Изменить размер шрифта - +

 

В июле у Тани родилась дочка. Когда санитарка в роддоме впервые положила ей на руки тугой сверток застиранных пеленок, Таня с изумлением и невольным страхом стала вглядываться в крошечное сморщенное личико. Подумалось почему-то: вдруг девочка окажется похожей на отца, и ей тяжело будет видеть в ребенке Сережины черты. Но маленькая Ася – именно так она решила назвать дочь – взглянула на нее ее собственными, серо-голубыми внимательными глазами, сдвинула белые бровки и зашлась сердитым требовательным криком.

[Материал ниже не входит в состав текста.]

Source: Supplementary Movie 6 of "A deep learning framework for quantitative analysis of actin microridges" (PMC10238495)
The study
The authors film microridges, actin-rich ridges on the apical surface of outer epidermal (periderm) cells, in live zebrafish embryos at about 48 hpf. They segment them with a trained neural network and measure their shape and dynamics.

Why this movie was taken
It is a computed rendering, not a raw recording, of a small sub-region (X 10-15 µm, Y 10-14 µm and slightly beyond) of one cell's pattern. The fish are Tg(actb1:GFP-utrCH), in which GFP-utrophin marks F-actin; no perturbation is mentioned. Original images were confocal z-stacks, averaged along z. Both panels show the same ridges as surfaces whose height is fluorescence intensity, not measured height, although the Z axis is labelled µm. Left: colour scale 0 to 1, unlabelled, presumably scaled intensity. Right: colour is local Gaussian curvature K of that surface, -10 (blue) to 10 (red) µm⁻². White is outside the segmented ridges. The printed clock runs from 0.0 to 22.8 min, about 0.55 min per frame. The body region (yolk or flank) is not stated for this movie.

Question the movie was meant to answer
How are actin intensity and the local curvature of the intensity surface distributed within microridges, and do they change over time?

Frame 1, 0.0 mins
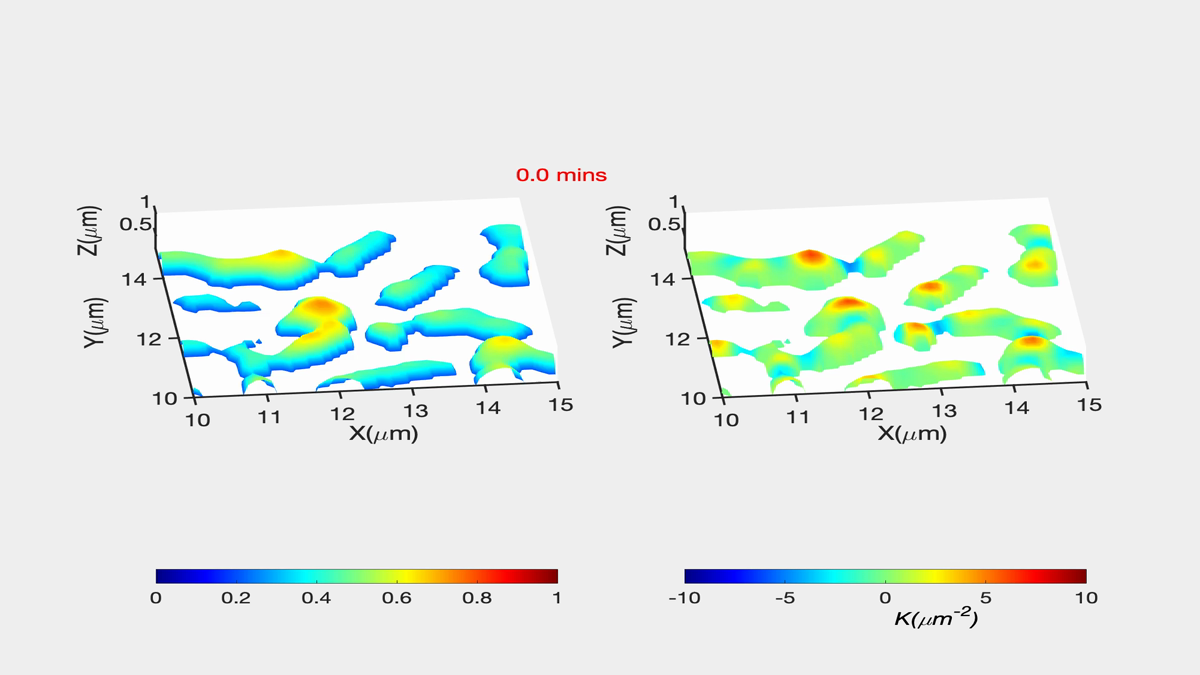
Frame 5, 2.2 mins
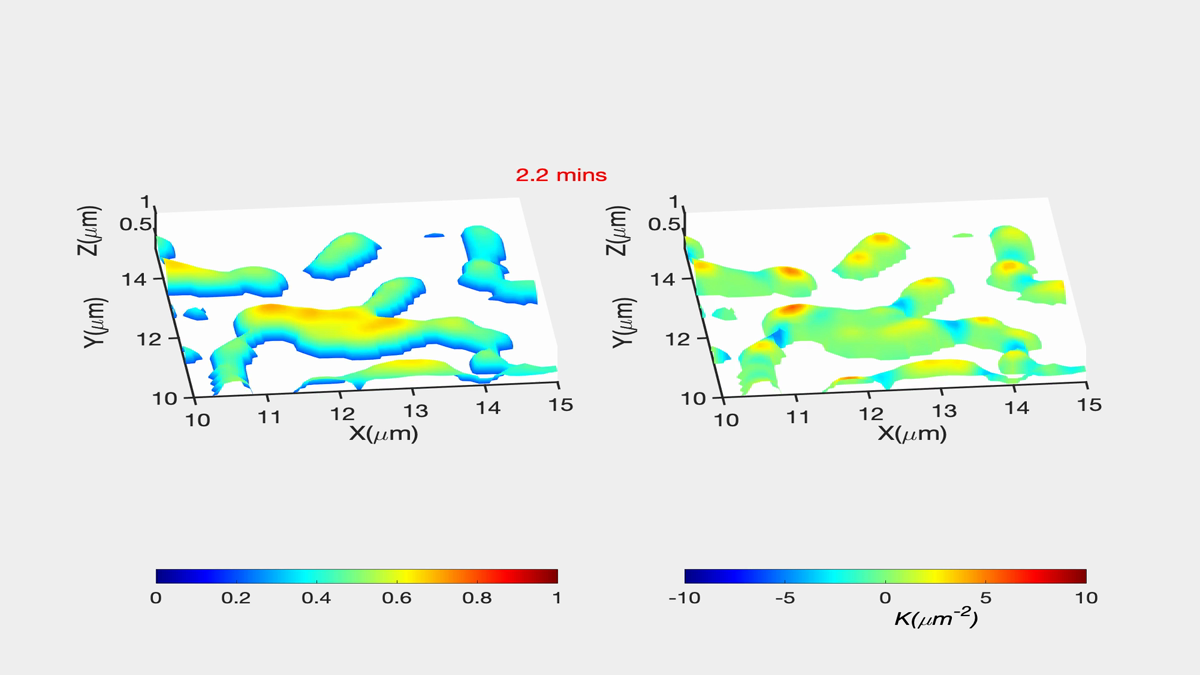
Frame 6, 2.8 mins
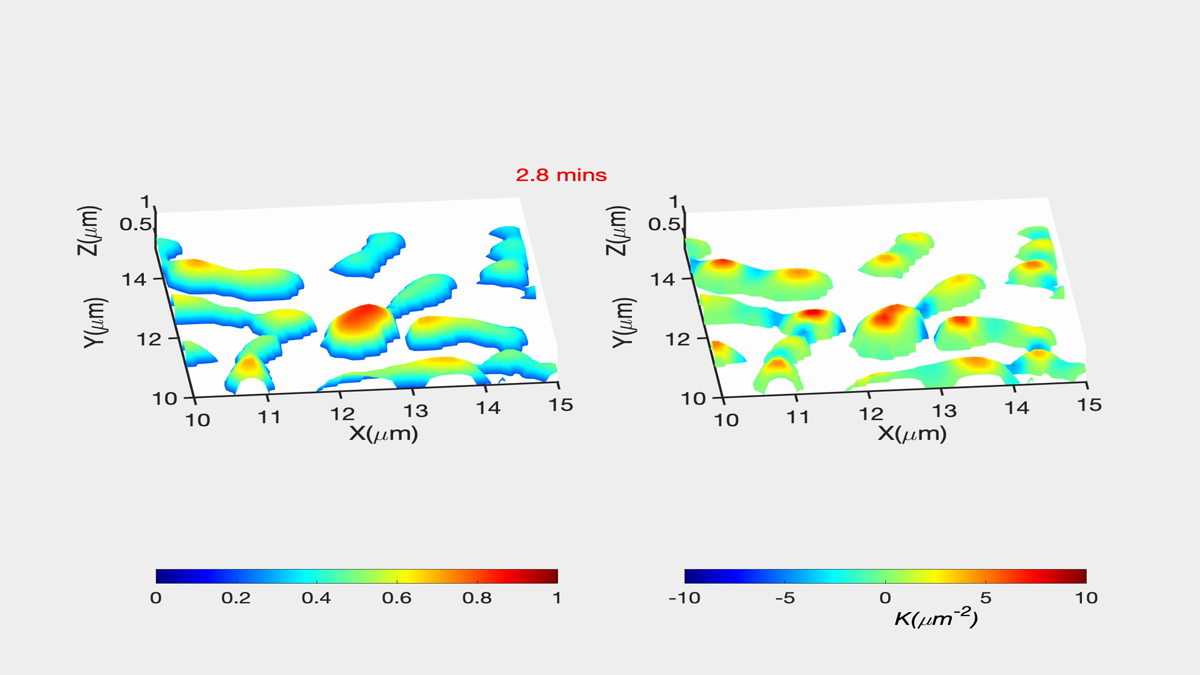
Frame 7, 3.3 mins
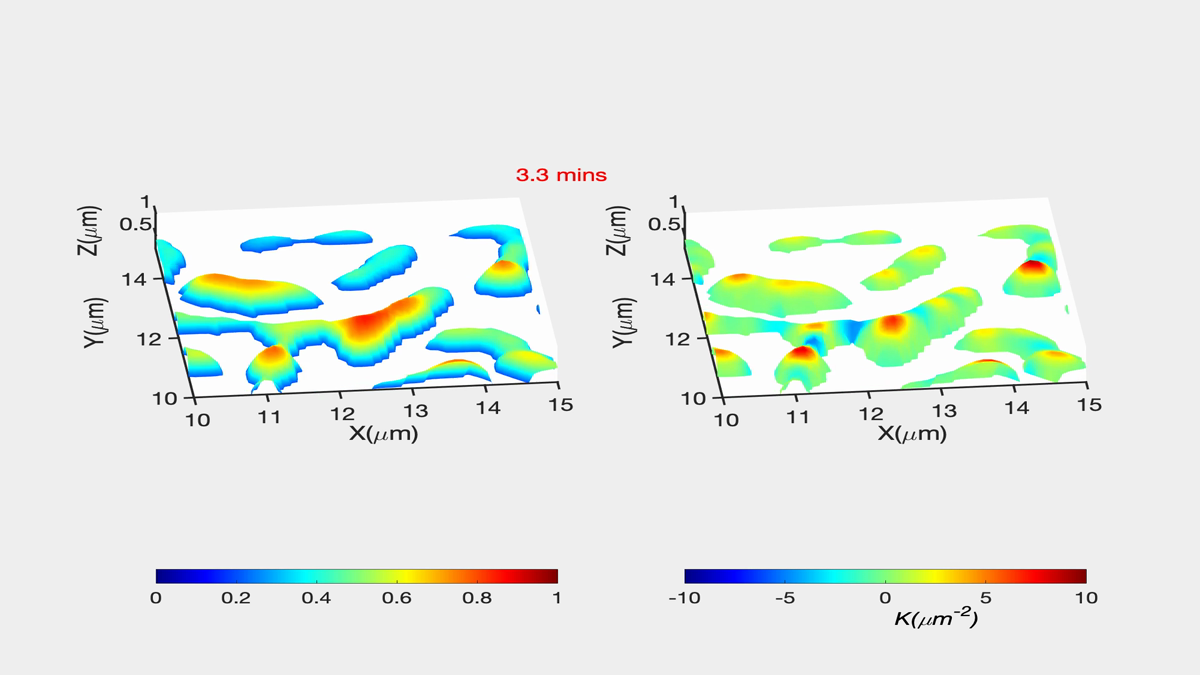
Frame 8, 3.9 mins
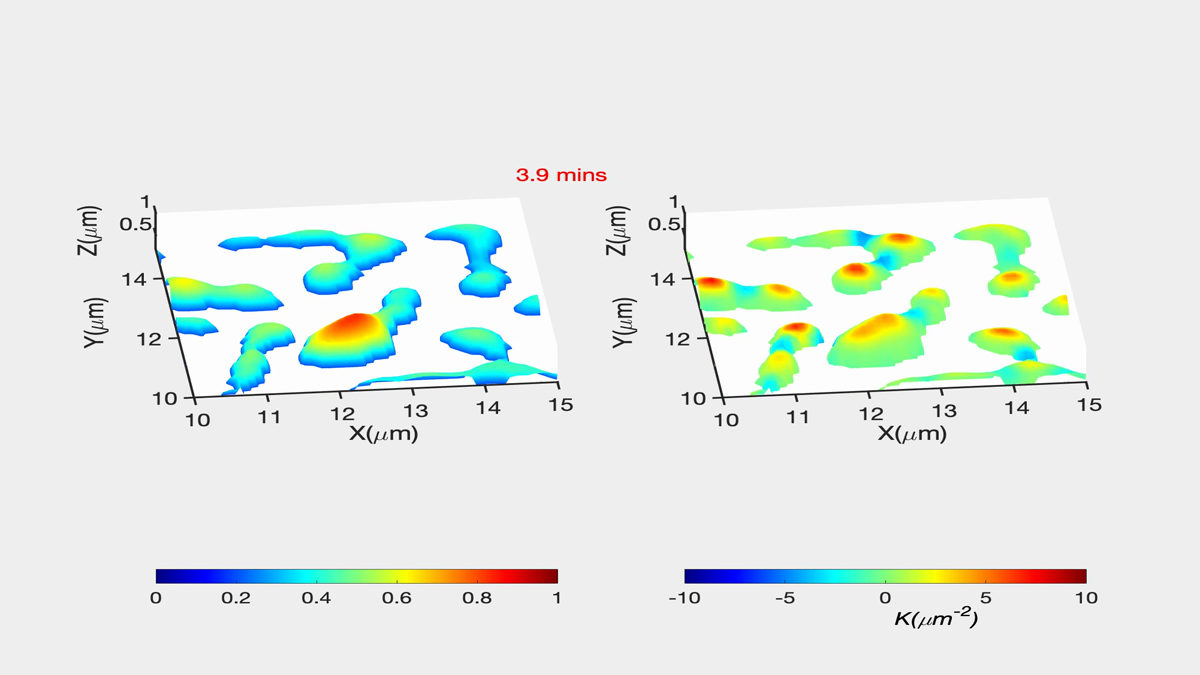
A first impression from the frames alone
Text-sorted file order fits exactly, so no image need be missing between clock 22.8 and 0.0. Seen: the layouts at 5.6, 11.7, 17.8 and 20.6 do not continue from the frames printed before them, and 22.8 resembles 0.0. Inference: files numbered 2-43 and sorted as text would run 10-19, 2, 20-29, 3, 30-39, 4, 40-43, 5-9. That places strays at exactly positions 11, 22, 33 and 38 and gives exactly 42 frames. Frames 42 and 1 would then be files 9 and 10, only half a minute apart. This corrects my summary, which placed a missing image between them: the absent file would be the first of the series. It matters because any lifetime, autocorrelation or fusion rate computed in the printed order would contain false jumps.

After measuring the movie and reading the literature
Movie frames are text-sorted; one image is missing
In both zebrafish skin cells whose order could be tested, the movie frames play in text-sorted rather than true time order, and contrary to the first reader one image does belong between the last and first frames of this movie, because a sister movie of the same cell contains it.

Microridges slide, merge and break within minutes, so any rate taken from a movie depends on true frame order. The deciding check, raw names and timestamps, could not be run. The order was measured in two cells; its cause is inferred.

Movie 6 is a window on the cell of Movie 1: 42 of 42 frames match the same-numbered frame best. In Movie 1, with 43 frames, 35 of 42 neighbouring steps correlate at 0.60-0.86; the seven around frames 11, 22, 33 and 37-38 fall to 0.30-0.43. The strays resemble one another at 0.77-0.79. Moving them to the front, followed by 39-43 and the rest, leaves no broken step. A free search agrees except within 39-41.

The first reader was right that files were sorted as text, but not in the title's claim. Files 1-43 with an underscore after the number sort as 10-19, 1, 20-29, 2, 30-39, 3, 40-43, 4-9, which leaves no break; the reader's numbering from 2, extended to 43 files, leaves one. Movie 1 frame 43, absent from Movie 6, fits between frames 42 and 1 (0.77 and 0.84). In the whole cell 42 to 1 is 0.70, the 2nd percentile of one-step pairs but ordinary for two steps, although the margin over other placements is small and Movie 6 alone does not show the gap. So one image is missing there, and the first image is present as frame 11. File names in supplementary figure text fit (underscore inferred).

The flank cell of Movie 2 fits the same rule, first of 24, p 0.004-0.006. This is weaker: one step stays at 0.467 and a free search prefers another order for frames 6-13. Movie 5, used to show moving actin clusters, has stray frame 22 as its fourth frame; it is the same yolk cell, not a new one.

Movies 1 and 2 are stated inputs to the flow analysis, and the paper reports periodic strain fluctuations. Strays recur every 11 frames, 6.1 min. In Supplementary Fig 4 deep minima lie near 11.7, 17.8 and 23.9 min, positions 22, 33 and 44; other lows do not, and none is deep at 5.6 (by eye). Emulated three-frame flow on one cell reproduces 17.8 as its lowest point, 11.7 on segmented but not raw images, and not 5.6. Two-frame flow gives peaks there instead. Whether the published oscillation is affected is therefore untested. Mean strain, curvature statistics and the yolk-flank comparison were not re-tested.

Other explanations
1. Reader's version (files 2-43, no gap, file 1 absent). FOR: identical relative order of the 42 frames; in Movie 6 alone 42 and 1 look like close neighbours (0.70). AGAINST: Movie 1 frame 43 fits in the gap, 42-1 in the whole cell is like a two-step pair, and its rule breaks a step at 43 files. About 0.06.
2. Real sudden rearrangement or focus jumps. FOR: ridges move fast. AGAINST: single frames revert, strays match each other (0.77-0.79), re-sorting removes every break. <0.01.
3. Drift or stage jumps. AGAINST: breaks remain after a shift search. <0.01.
4. Video encoding shuffle. AGAINST: separately rendered Movies 1, 5 and 6 share the order. <0.01.

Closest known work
PMC10238495 (source, opened in passages): same cells, printed clock taken as time; no mention of the sort in what I read. PMC4309568 (opened in passages): nearest independent paper; microridges bend, merge and break in vivo over minutes, which is the same biology with no frame-order issue in the passages read. PMC4895443, PMC6704121, PMC7535935: titles and openings only. No correction to the source was found and no microscopy paper on text-sorted frames (one search). Text sorting of numbered files is a familiar pitfall (established knowledge). What is left as new is only its presence in these movies and its possible reach into the strain plot.

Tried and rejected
Similarity within Movie 6 alone cannot separate one-step from two-step gaps. First Movie 6 to Movie 1 rectification failed (0 of 42 matches) because panel bounds included the colour bar; fixed in a check. Shift-only matching of Movie 2 was weak because the crop rotates and scales. Movie 5 template matching: 7 of 8 frames match Movie 1 frames 20-26 in order, but frames 2 to 8 only at 0.62-0.76, and frame 1 matched frame 15 (0.59) instead of the expected 19; its clock also runs one frame ahead of Movie 1 (frame 22 is 12.2 there, 11.7 in Movie 1). Supplementary Fig 4 was not digitised and its traces cannot be assigned to cells. My flow code is an emulation.

Внешностью она явно пошла в мать, а вот характер имела куда более боевой и сильный. Впрочем, Таня иногда задумывалась о том, какой бы выросла она сама, не случись с ней смерть отца, предательство матери и детский дом. И клялась самой себе, что Асеньке не придется испытать ничего подобного. Она всегда будет рядом, жизнь положит, лишь бы девочка росла в любви и достатке.

Правда, с достатком как раз было непросто. Детскую коляску ей подарила на выписку из роддома Ирка – наверное, раскрутила на такую дорогую вещь своего Жженого. В ней Асенька и гуляла, в ней и спала – Таня после прогулки затаскивала коляску по лестнице в общажный коридор, протирала колеса и завозила ее в свою комнату. На пеленки и распашонки хватило декретных выплат.

Ирка, правда, ругала ее:

– Что ты чистоплюйничаешь, кулема? Надо поэта твоего замшелого на алименты раскрутить. По суду! А что, умел хрен совать, куда не надо, пусть и отвечает теперь. Почему ты должна одна корячиться, ребенка поднимать?

Но мысль о том, чтобы рассказывать чужим людям о том, как Сережа соблазнил ее, чего-то требовать от него, выдерживать нападки его рыжей стервы, которая наверняка попытается опротестовать ее заявление, была такой омерзительной. К тому же Таня вроде бы пока неплохо справлялась сама и надеялась, что так будет и дальше. Однако вскоре наступили тяжелые времена.

Советский Союз, государство, в котором Таня родилась, развалился. Страна на всех парах неслась в неизведанное будущее. Цены, еще вчера бывшие одинаковыми во всех магазинах, в одночасье взлетели. И однажды утром Таня обнаружила, что денег, оставшихся у нее до конца месяца, не хватит даже на килограмммяса.

Таня кое-как перебивалась с гречки на перловку, ходила полуголодная и однажды, пытаясь затащить тяжеленную коляску по лестнице, едва не упала в голодный обморок.

– Ты чего, Соловьева, зенки залила уже с утра? – со смехом крикнула ей Нинка, соседка по общежитию, увидев, как Таня, пошатнувшись, тяжело привалилась к стене.

Проснувшаяся Ася заплакала в коляске. Таня из последних сил втолкнула коляску по ступенькам, вытащила Асю и, тихонько бормоча что-то успокоительное, прижала дочь к себе. Впервые ей стало по-настоящему страшно. Как жить дальше? Ведь от голода у нее может пропасть молоко, Асенька останется голодная. И теплый комбинезон ей на зиму нужен. Что же делать?

С комбинезоном снова помогла Ирка. Она же иногда подкармливала Таню, приносила то палку дорогой колбасы, то пачку пельменей. Таня пыталась отказываться, но Ирка только махала рукой.

– Ой, прекрати, гордая какая. Скоро с голоду сдохнешь от своей гордости. Ты лучше скажи, как, не надумала с кем-нибудь из жженовских друзей поближе познакомиться, а?

Таня лишь отрицательно качала головой. Но в душе все чаще поднималась вызывавшая гадливость мысль: а что, если им с Асенькой действительно будет грозить голодная смерть? А для того, чтобы ее спасти, ей всего лишь и нужно будет лечь в постель с кем-то из этих толстомордых бандюганов в малиновых пиджаках. Неужели она откажется? Неужели не пойдет на это ради счастья дочери? Но Таня гнала эти соображения. Должен, должен был быть какой-то другой выход.

Однажды Ирка, задумчиво глянув на Таню, сказала:

– Работать бы тебе пойти. Что там это пособие – слезы.